Because there's no structure to receive it.
So he suggested something to Gautam Adani: create a small concern where retired people could work. Enough to pass on what they know. To inform the next generation.
He thinks they opened something along those lines. But the thought stayed with him.
Experience isn't something you accumulate for yourself. It's something you pass on.
That belief explains why he didn't retire into silence. Why he stayed available. Why he still shows up when called.
Because disengagement felt wrong.
Friday Evening to Monday Morning
There was a period when his wife was in the UK for six or seven months.
He stayed in India with his father.
And every Friday evening, he would go into his room. Watch television. Watch movies. Listen to music. Be alone with his thoughts.
And he wouldn't come out until Monday morning.
His father would call to him. "Come out. Come out. How are you doing?"
He was fine. Comfortable, actually. Just... present with himself.
This detail matters because it shows what most people spend their lives avoiding: the ability to be alone without discomfort.
The silence didn't need filling. Productivity didn't need proving. Just existence. Quiet. Restful.
That ability—to sit with yourself for an entire weekend and feel no unease—is the sign of a life that has nothing unresolved pressing against it.
What Remains
When you speak to him long enough, something becomes clear.
There is no unfinished urgency in him.
He did his work fully. He tried not to hurt people while doing it. And when he was wrong, he carried the weight himself.
That combination quiets the mind over time.

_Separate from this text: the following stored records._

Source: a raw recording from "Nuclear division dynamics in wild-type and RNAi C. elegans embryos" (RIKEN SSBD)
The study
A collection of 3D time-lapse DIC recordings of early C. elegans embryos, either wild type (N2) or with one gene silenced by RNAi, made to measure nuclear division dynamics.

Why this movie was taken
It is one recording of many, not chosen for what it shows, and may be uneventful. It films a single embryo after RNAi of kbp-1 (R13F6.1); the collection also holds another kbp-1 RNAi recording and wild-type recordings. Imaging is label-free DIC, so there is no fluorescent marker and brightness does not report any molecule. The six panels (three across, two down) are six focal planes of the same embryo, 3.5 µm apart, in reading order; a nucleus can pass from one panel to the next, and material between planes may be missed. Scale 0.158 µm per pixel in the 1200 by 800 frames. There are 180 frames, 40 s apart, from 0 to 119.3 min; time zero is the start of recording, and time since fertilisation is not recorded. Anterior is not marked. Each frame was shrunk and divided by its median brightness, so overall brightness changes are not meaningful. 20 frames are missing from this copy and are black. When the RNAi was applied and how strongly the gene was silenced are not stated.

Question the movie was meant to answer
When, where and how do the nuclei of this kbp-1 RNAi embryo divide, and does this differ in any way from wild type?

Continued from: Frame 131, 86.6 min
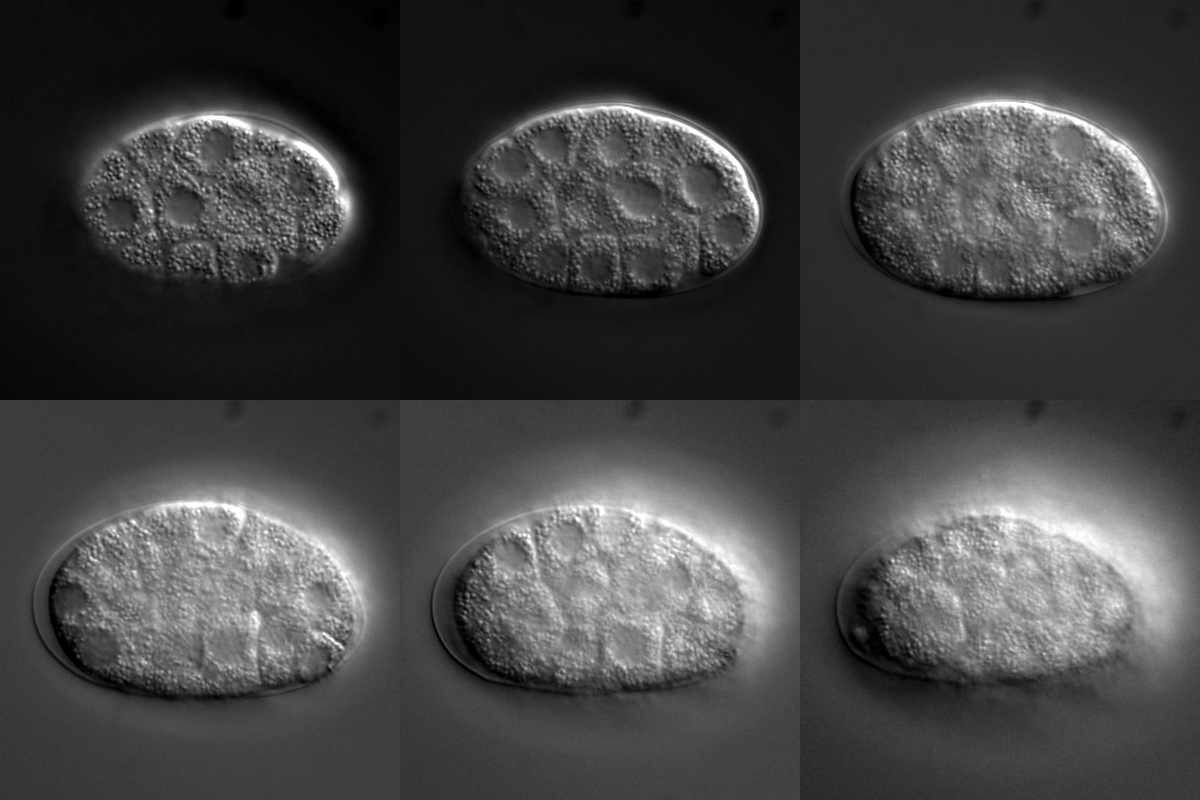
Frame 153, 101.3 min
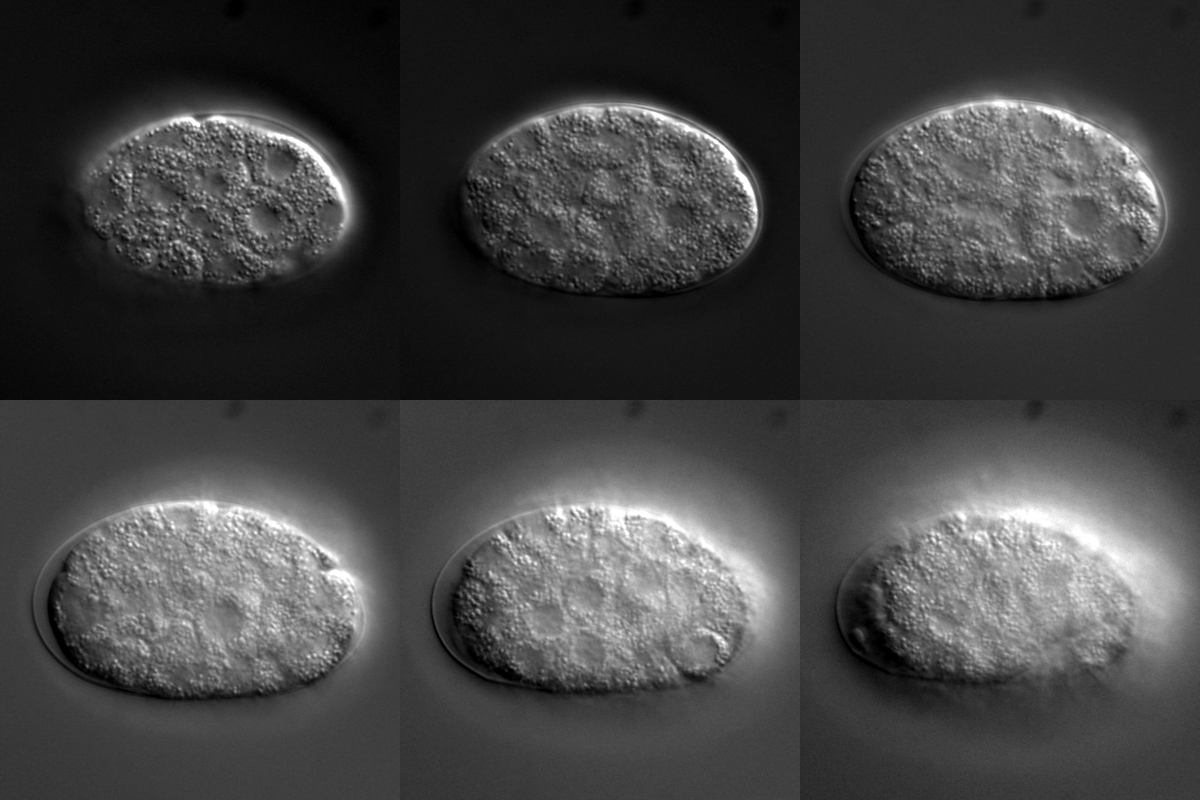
The C and AB lineages have divided in turn while the two probable E daughters stay in interphase and sink inward, the start of gastrulation. Ca and Cp keep sharp nuclei until about 91 min and lose them together by 92.0 min. Clefts cut the dorsal posterior surface at 92.6 min, and small new discs re-form there by 95 to 96 min, so the posterior nuclei now in the shallowest plane are probably their daughters.

Most superficial AB nuclei stay sharp until 94.0 min, fade over 96.6 to 98.6 min, and leave irregular or elongated clear zones by 101.3 min, probably taking AB from 16 to 32 cells. This cycle is clearly longer, about 28 min since the previous mitotic entry against about 17 min before; wild-type cycles also lengthen here.

Two ventral nuclei, probably Ea and Ep, persist as sharp discs throughout. Ea's moves about 5 µm dorsally, from one plane to the next, and Ep's about 4 µm, while the embryo's outline stays still. In wild type these are the first cells to ingress, at 26 cells, with a cycle stretched to about 42 min (PMC4152275). Closure of neighbours beneath them is not resolved. The small posterior ventral cell, probably P4, rounds up. No bridge or fragmented nucleus is evident, but crowding limits that test.

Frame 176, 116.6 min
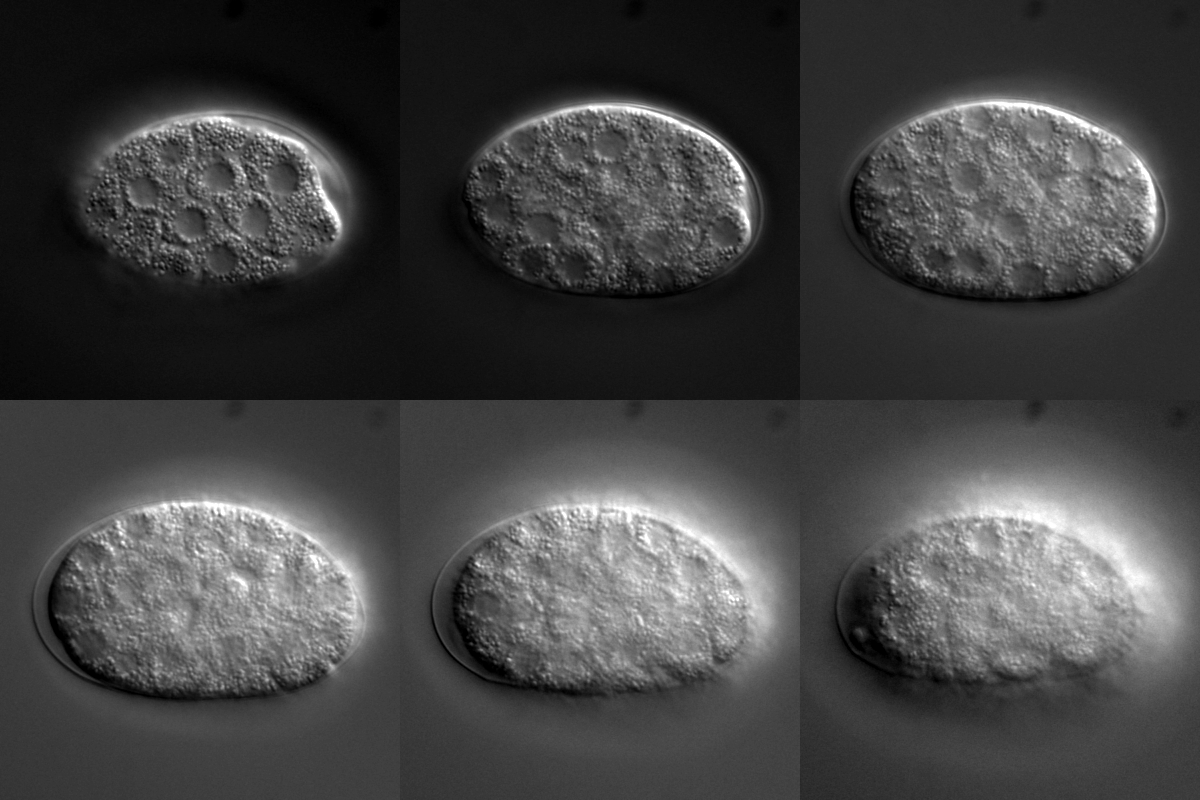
The AB lineage has completed its division, probably reaching 32 AB cells, and the two probable E daughters have entered mitosis inside the embryo. The irregular clear zones of 101.3 min round up into small discs by 104.0 to 106.6 min, then sharpen into a near-even array in the three shallower planes by 114.0 to 116.6 min. These nuclei measure about 5–6 µm, continuing the size reduction as cells divide without growing.

A large posterior nucleus, which can be followed back as probable Ep, persists until about 108 min and fades by 110 min; its likely sister Ea fades a little earlier. E divided near 63 min, so their cycle lasted about 45 min, close to the 42 min of wild type (PMC4152275). This late, paired mitosis supports the E identity and the inward movement seen before. D, at the posterior pole, loses its nucleus near 109 to 111 min, and a smaller disc at the posterior edge by 111.3 min may belong to a daughter.

The posterior notch deepening from 114.0 min could be furrowing, mitotic rounding or rearrangement. Deep central nuclei, probably MS or E descendants, blur by 116.6 min, through mitosis or sinking. The resolved AB daughters have single, similar nuclei, without evident bridges or fragments. This argues against strong kinetochore failure, but not against mild aneuploidy or weak silencing.

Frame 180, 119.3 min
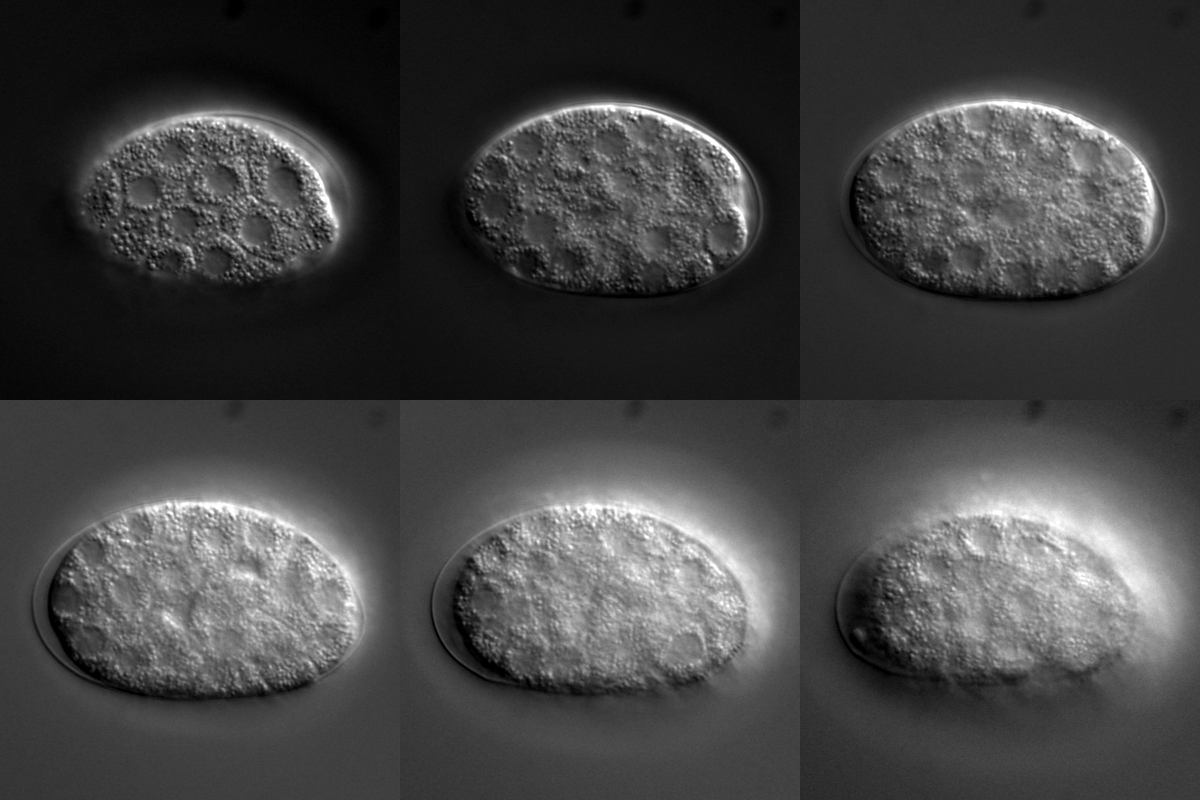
The AB cells mostly remain in interphase, while posterior cells settle and the deep interior rearranges. The posterior notch in the shallowest plane fades gradually and is gone by 119.3 min, while a small dip remains one plane deeper. With no clear new partition there, mitotic rounding or local rearrangement now looks more likely than furrowing. A posterior ventral nucleus, about 6 µm across and probably of P4 or a D daughter, sharpens in the fifth plane, through either envelope regrowth or movement into focus.

In the fourth plane, oblique borders and refractile gaps appear between central cells from about 118 min, probably where MS or E descendants round up, divide or rearrange. One central-dorsal nucleus fades from the third plane by 119.3 min, perhaps by sinking or early mitosis.

The recording ends with repeated divisions in recognisable wild-type order and no evident bridges or fragmented nuclei. This kbp-1 RNAi embryo therefore shows no clear division defect, although weak silencing, mild aneuploidy and small timing differences from wild type cannot be excluded.

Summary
The zygote's polarity produces cells with different cell-cycle clocks, and each mitosis must couple chromosomes to microtubules through kinetochores that include KBP-1. The pronuclei approached each other at 0 min, met at 0.7, then centred and rotated; a spindle replaced them by about 5.3. Cytokinesis at 8.7 min gave a larger AB. AB and then P1 divided (about 22.7 and 26.0 min), forming the four-cell rhombus. ABa and ABp followed near 38.7, then EMS by 42.7 and P2 by 45.3, reaching eight cells. AB descendants re-entered mitosis near 52, 69 and 97 min. MS and E divided around 63 min, C by 68, and P3 near 72.6, giving a small P4 and a larger D. The MS daughters entered mitosis near 84 min and the C daughters near 92. The probable E daughters stayed in interphase, moved 4–5 µm inward between about 85 and 100 min, and entered mitosis only near 107–110, as at wild-type gastrulation. By 116.6 min the AB lineage had probably reached 32 cells. Nuclei shrank from about 7–9 µm at four cells to 5–6 µm, and adhesion probably reclosed the clefts after mitosis. The embryo was still in interphase across most of its surface at 119.3 min, when recording ended.

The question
The movie answers this partly. It shows when and where the nuclei divide: AB before P1 (20.0–26.0 min), AB daughters before EMS and P2 (35–45), then AB, MS/E, C and P3 in sequence (52–73). Two wild-type recordings match the early steps: about 10 min from the first complete partition to AB's envelope breakdown, 14–15 min more to that of ABa and ABp (15–16 here), and AB's nucleus re-forming beside the partition. The first spindle lengthens no earlier than theirs. The MS daughters' cycle (about 22 min from division to mitotic entry) and the E daughters' (about 45 min) are close to published wild-type values of 22–24 and 42 min (PMC4152275). Single, rounded daughter nuclei at 26.7, 50.0, 62.0 and 86.6 min, without evident bridges or fragments, argue against severe segregation failure. How chromosomes moved is not resolved: DIC hides lagging chromatin, spindle poles were only seen as blurred zones every 40 s, and late identities are probable. Weak silencing and dispensable KBP-1 cannot be distinguished.

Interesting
1. AB mitotic entries came about 16–17 min apart, then about 28 min apart before the last round, while the E daughters took about 45 min. In wild type, AB cycle length follows cell size only in part (PMC4309120), and WEE-1.1 stretches the E daughters' cycle (PMC4152275). I am fairly sure of the delays but not their cause here. Measuring cycle phases with histone and PCNA reporters, with and without wee-1.1 or checkpoint genes, would test it.

2. Cells rolled together around the long axis at 44–46 min, shifting ABpl's nucleus 7–8 µm, while the probable polar body stayed put. P2's division, cortical flow or slide compression could drive this. I am moderately sure of rotation. Membrane-labelled, uncompressed embryos, with P2 division delayed by laser, would separate these causes.

3. ABp bowed into EMS at 30.7–32.7 min, and EMS's nucleus travelled ventrally with the contact, keeping about 4 µm from it. This could reveal unequal tension or pressure between neighbouring lineages. The bowing is clear; the mechanics are a guess, since the nucleus was already recentring. Myosin imaging and laser cutting of each cortex would test it.

He doesn't describe peace as happiness. He describes it as absence.
The absence of regret. The absence of unresolved conflict. The absence of people you need to avoid because you wronged them.
Nothing essential is left hanging.
That's why he can live an ordinary life now without discomfort. Television, music, routine, comfort—none of it feels like escape. It feels earned.
And that may be the most important thing this conversation offers.
Just a quiet reassurance.
That a life built carefully, patiently, without cutting corners or people, eventually gives you something no title ever can.
A mind that rests.
Work was done. People were respected. And that, in the end, was enough.
Author's note
Ulhas Dharmadhikari’s story shows what real credibility looks like: choosing to hold technical and ethical lines when shortcuts promised speed, accepting resistance and isolation rather than bending standards that would affect people he would never meet, and leading teams by absorbing blame while giving away credit so mistakes could surface without fear. Those choices required patience, delayed validation, and the willingness to be right slowly instead of convenient immediately. In doing so, he did not just complete projects or rebuild towns. He built environments where responsibility was shared, integrity was operational, and experience was passed forward. It is a reminder that credibility is not formed in titles or outcomes, but in the quiet decisions that determine how work touches human lives long after the builder steps away.